Owl’s Head, at right, from the top of Mount Garfield

This mountain, the lopsided, bulbous ridge on the right, is much lower than the one on which I stood to take this picture, but it intimidates me more.It’s known as Owl’s Head, after a portion of its long ridge. Except for the smallish procession of people called peakbaggers who want to climb all of the mountains in New Hampshire over a certain elevation, no one would climb it. It doesn’t seem to want to be climbed. It wants to be by itself.

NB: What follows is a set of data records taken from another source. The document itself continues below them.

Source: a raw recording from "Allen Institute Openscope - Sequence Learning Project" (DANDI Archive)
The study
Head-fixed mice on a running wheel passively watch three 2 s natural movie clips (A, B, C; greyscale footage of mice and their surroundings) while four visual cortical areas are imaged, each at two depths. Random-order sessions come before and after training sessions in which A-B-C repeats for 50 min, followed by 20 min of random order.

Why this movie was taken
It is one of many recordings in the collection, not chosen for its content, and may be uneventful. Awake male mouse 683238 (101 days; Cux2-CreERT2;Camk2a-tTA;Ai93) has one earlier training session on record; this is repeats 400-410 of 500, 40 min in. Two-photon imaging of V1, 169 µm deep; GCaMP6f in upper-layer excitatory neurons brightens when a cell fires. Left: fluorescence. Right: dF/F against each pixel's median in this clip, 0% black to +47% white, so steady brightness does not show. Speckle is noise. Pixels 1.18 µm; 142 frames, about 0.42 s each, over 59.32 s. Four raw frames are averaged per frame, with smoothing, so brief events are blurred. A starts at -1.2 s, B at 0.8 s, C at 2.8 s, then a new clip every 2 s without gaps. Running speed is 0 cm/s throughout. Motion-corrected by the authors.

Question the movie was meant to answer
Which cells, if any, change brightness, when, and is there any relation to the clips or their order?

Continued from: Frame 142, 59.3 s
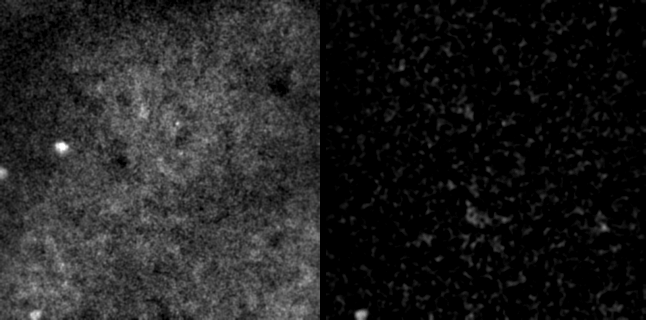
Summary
Upper-layer V1 neurons receive visual, local and feedback input. Spikes admit calcium, which GCaMP6f reports as brightening that fades as calcium is cleared. Over about ten A-B-C passes, small scattered groups of neurons fired briefly, usually for under a second, while most showed no detectable firing. The lower-edge neuron fired mid-A on five passes (0.0, 11.8, 18.1, 24.0, 36.2 s), and a cell near the upper-right dark gap late in A on six. Top-right-edge and upper-centre cells led B on six (1.7, 7.6, 13.5, 19.8, 25.7, 37.9 s). The central neuron followed on seven (2.1, 8.4, 14.3, 20.2, 26.5, 38.3, 56.4 s) and an upper-left cell in late B on five (2.5, 8.4, 14.7, 20.6, 56.8 s). An upper-right neuron fired 0.6-1.0 s into five C clips (3.8, 9.7, 15.6, 21.5, 33.7 s).

Most of this activity failed near 30-32 s, returned by 34-38 s, was absent from about 42 to 52 s and partly recovered by 56 s. Lasting adaptation is therefore unlikely; changing drive, arousal or gaze could contribute. The tissue stayed in register throughout, so focal depth is an unlikely cause. At the end (59.3 s), a lower-left border neuron was active early in A.

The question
Yes, several cells clearly change brightness, and a few do so at the same point in a clip: the lower-edge and upper-right-gap cells in A, the top-right-edge, upper-centre, central and upper-left cells in B, and the upper-right cell in C. Strong passes come mainly in the first 27 s; 31.6-32.0 s and 42-52 s show that the locking is unreliable. In other V1 recordings, natural-movie responses are likewise brief episodes, precise in time but variable in strength (PMC8397750).

Because the order never changes, this movie alone cannot separate tuning to a clip from learned sequence or anticipation. A random-order recording of what appears to be the same field two days later helps. A cell at the central neuron's position fired in all seven B clips, whether A, B, C or grey came before. A cell at the upper-right neuron's position fired in all six C clips, after A, C or grey. For these two, drive by the clip itself is sufficient. An added effect of learned order is not excluded.

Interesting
1. Several clip-linked cells fail together (about 29-32 s; again about 42-52 s), although other cells fire strongly at 42.5-43 s. A gaze or arousal change is plausible. Confidence is fairly high that the failures are shared and not due to movement out of focus, low on cause. Pupil and eye tracking would test it.

2. Diffuse dF/F tends to rise 0.5-1.5 s into B, yet its size does not follow the cell bodies: it reached about +6% with few active somata (31.6 s), but under +2% on a pass when the B cells fired (25.7 s). Two further recordings of this mouse also show a B-linked rise, one in random order. Clip-driven neuropil is the likely source, and in other work neuropil is more reliable than nearby somata (PMC5519560). Screen light that repeated with each clip would not vary so much, but dark-screen controls and axonal imaging are still needed.

3. Two left-hand cells stay bright while their dF/F hardly changes, mostly within about 5%. The brightest dims by a few per cent from about 42 to 57 s. They may hold excess indicator, perhaps in the nucleus, or sustained calcium. That they are unusual is fairly certain; why is not. High-resolution z-stacks, targeted electrophysiology and histology could distinguish these.

There’s something scary about it, off by itself there. It is completely in the trees. So to climb it is to understand that you will not get a great sense of where you are. The last stretch of the most viable route to its summit, which may or may not be marked, is a mile-long scramble up a rock slide. You reach the top, and you’re not sure you’re there. This is the Pemigewasset Wilderness, where trails get minimal attention, and this trail is not maintained by any person, although hikers’ boots keep a route stamped out. The bottom of this slide lies 8 miles from the nearest road.

For years I have said I would never climb it because I’m not a peakbagger; the mountains taught me, step by step, that if you race to summits and back down, you miss a lot. The summit is almost beside the point. Mountain climbing is about the trip over and past. Mountains taught me to slow down and not to tick off summits on a list. Except this year I’m ignoring this advice, and loving it. I have decided to finish climbing a group of 48 mountains on a list. They are the 4,000-footers in New Hampshire. To make this list, a mountain must top out at above 4,000 feet above sea level. But it also must rise 200 feet from the low point between it and another peak on a ridge. There are several 4,000-foot peaks that rise gloriously above treeline and have made me regain faith in everything good, but which don’t qualify as a 4,000-footer because they lie too close to another high one. Mount Guyot is one of those.

But Owl’s Head stands alone, and its 4,025-foot elevation beckons. Starting September 8, I am eating my previous words and going to New Hampshire to peakbag the last seven 4,000-footers I have yet to see. Owl’s Head will be first. I’m getting the ugly one over with, and I know that it is this mountain, more than any of the others, that will have something to say to me.